The second picture had to be a figure drawing in light of the time I spent at art school with Peter honing my drawing skills and getting my eye “in” to both see and depict what I was looking at. I have, however, done a change in gender because this was a more recent figure study while as an art student we were always drawing the incredibly well muscled gardener Morgan who could be guaranteed to hold a pose perfectly for at least an hour.

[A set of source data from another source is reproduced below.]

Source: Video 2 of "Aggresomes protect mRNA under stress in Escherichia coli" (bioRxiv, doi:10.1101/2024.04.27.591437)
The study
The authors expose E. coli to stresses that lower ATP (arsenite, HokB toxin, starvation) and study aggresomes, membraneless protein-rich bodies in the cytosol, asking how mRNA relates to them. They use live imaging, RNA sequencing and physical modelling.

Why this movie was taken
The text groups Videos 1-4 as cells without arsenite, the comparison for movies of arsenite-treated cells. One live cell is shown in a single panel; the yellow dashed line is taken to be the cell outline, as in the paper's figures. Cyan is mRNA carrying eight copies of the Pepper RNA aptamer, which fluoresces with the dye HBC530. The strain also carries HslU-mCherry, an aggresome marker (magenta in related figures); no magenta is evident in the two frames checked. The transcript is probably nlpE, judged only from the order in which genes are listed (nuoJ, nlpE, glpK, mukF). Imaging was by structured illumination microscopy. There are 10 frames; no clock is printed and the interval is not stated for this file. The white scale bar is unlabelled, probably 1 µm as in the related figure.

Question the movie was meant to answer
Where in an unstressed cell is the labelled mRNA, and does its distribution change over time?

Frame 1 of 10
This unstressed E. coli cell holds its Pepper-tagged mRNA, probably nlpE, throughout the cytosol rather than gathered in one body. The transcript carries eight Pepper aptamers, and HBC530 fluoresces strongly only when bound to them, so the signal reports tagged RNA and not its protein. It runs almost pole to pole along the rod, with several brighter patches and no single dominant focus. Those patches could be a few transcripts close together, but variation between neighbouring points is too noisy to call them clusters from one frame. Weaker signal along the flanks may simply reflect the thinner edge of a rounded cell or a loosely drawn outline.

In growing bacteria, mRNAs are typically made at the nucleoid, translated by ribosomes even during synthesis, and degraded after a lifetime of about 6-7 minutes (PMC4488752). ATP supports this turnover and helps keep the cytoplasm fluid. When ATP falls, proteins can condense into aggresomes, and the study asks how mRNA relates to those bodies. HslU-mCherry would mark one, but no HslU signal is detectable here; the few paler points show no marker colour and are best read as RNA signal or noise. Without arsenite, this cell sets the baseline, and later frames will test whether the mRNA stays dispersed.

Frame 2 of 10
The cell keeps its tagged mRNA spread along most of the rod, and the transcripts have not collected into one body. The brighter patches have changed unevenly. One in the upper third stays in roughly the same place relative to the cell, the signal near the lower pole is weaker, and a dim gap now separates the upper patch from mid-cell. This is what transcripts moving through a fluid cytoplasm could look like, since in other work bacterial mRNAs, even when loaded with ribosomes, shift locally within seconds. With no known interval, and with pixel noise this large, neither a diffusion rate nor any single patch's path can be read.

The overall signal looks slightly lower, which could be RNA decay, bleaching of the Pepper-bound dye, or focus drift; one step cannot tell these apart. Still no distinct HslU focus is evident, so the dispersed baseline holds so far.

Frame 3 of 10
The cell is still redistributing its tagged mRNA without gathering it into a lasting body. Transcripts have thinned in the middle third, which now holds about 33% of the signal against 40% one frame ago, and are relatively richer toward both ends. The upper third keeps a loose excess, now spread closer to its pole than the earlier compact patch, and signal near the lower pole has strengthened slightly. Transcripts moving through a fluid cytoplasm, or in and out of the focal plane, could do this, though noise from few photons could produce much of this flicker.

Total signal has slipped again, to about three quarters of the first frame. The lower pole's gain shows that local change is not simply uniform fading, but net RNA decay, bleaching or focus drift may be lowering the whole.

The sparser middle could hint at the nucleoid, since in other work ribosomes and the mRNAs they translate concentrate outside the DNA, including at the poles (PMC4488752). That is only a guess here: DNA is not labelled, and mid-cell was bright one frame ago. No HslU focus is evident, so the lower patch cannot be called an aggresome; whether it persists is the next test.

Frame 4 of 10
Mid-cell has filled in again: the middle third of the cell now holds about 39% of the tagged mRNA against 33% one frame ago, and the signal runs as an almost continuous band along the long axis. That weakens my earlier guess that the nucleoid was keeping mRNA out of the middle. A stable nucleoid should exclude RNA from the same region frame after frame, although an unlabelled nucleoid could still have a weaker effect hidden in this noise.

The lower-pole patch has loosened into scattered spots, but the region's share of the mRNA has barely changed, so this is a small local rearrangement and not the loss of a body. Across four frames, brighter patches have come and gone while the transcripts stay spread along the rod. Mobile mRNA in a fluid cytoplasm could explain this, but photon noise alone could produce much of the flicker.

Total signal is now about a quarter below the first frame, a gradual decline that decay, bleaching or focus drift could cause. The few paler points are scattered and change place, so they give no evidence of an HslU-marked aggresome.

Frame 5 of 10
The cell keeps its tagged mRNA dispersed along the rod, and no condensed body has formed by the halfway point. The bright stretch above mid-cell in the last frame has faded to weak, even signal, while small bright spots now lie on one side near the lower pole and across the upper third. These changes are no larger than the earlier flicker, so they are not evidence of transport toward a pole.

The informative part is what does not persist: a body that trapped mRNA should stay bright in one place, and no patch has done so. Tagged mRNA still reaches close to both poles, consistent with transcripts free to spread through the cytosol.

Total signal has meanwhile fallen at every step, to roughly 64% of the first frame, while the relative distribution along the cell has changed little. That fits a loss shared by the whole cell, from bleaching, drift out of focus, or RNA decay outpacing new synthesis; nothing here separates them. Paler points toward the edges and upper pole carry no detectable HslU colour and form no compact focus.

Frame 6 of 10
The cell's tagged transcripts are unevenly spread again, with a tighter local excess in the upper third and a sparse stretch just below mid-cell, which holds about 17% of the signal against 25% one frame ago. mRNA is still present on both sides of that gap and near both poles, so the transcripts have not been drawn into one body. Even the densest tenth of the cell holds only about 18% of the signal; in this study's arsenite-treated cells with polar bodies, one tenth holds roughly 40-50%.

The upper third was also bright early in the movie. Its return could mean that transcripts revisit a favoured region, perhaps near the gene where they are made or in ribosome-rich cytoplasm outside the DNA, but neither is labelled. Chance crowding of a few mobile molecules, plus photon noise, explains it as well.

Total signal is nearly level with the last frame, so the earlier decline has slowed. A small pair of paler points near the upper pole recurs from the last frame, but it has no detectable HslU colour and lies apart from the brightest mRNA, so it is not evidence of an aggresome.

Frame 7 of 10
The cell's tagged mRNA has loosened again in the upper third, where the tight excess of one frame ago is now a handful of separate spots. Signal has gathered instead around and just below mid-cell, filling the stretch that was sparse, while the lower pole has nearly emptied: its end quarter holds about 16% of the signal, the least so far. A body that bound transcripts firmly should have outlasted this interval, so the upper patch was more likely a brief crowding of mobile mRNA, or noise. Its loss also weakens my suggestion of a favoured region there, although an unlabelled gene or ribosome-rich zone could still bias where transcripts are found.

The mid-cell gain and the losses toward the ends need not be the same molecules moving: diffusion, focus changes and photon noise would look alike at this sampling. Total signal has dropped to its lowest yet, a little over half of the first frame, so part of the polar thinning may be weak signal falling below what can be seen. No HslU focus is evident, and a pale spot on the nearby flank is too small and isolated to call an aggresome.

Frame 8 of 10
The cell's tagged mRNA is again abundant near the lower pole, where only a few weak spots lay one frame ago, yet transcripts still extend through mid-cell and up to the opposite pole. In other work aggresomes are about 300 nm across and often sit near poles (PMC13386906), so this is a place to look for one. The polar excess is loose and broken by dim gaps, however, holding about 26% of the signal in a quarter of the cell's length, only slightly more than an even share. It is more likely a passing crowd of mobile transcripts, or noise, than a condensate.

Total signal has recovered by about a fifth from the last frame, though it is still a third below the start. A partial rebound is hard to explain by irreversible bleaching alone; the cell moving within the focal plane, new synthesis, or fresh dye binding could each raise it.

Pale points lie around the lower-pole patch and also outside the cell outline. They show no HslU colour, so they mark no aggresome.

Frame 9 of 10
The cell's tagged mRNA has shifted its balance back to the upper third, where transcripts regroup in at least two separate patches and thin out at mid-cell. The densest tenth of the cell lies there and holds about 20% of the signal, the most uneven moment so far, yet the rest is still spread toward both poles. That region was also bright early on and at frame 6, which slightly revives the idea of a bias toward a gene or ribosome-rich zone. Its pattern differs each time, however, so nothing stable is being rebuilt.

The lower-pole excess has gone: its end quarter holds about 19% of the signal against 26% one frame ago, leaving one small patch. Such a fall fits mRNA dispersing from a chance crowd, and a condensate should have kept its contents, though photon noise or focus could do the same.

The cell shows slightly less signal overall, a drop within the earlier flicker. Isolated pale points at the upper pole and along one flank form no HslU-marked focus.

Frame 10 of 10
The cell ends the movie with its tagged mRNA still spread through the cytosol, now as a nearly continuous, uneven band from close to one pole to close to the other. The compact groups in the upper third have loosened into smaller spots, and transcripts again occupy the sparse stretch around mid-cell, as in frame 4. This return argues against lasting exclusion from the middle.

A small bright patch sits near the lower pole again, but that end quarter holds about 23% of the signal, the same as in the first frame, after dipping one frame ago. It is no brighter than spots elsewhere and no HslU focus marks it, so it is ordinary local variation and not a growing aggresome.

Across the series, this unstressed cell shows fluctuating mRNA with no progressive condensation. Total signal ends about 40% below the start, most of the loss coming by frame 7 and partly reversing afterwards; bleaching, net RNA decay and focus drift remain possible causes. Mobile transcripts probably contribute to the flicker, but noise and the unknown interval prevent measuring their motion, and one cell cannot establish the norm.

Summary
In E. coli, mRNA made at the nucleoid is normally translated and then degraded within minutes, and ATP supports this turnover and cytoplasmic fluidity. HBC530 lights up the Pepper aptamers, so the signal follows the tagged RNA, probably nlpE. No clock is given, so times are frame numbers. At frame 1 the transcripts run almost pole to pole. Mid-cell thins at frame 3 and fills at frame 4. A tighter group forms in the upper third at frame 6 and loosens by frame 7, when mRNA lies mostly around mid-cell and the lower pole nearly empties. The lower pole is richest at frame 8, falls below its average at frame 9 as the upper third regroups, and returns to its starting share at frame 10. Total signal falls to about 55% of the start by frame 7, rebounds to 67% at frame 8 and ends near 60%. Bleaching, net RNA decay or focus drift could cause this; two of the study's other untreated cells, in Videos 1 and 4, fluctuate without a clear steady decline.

The third one in the present display is playing with the effects of light and when you put it into a night-time setting and add water reflections it gives you marvellous scope for depicting those effects. It’s “Reflections of Albert Dock at Night” and is done in pastels based on photographs that I took of the scene one winter evening when I had gone to watch Charlotte Dujardin doing a demonstration riding her superstar Valegro. And yes, it was in Africa that I first got my love of horses and horse riding.

I aim to change the window display during my period as “Artist of the Month” and I want to include this watercolour of a misty morning in London in tribute to Monet. I will also change the pastel drawing to another one that plays with light and shade but whose subject takes me back to my childhood days playing with members of the big cat family. The third change will be to swap the seated figure for a ballerina performing on stage.

Finally, there’s another special link from my past inspiration to my current art work. The other half of my art business is “You CAN draw and paint” teaching drawing and painting using those well honed skills and techniques first taught to me nearly half a century ago on the other side of the globe.

For two of the weeks that my work is on display the rest of the gallery will be filled with the work of ten of my art students. Their exhibition “We CAN draw and paint” runs from Tuesday August 8th to Saturday August 19th. It is the first time that any of them have ever exhibited their work in public so I am delighted they have stepped up to the challenge and am more proud of them than they can possibly know.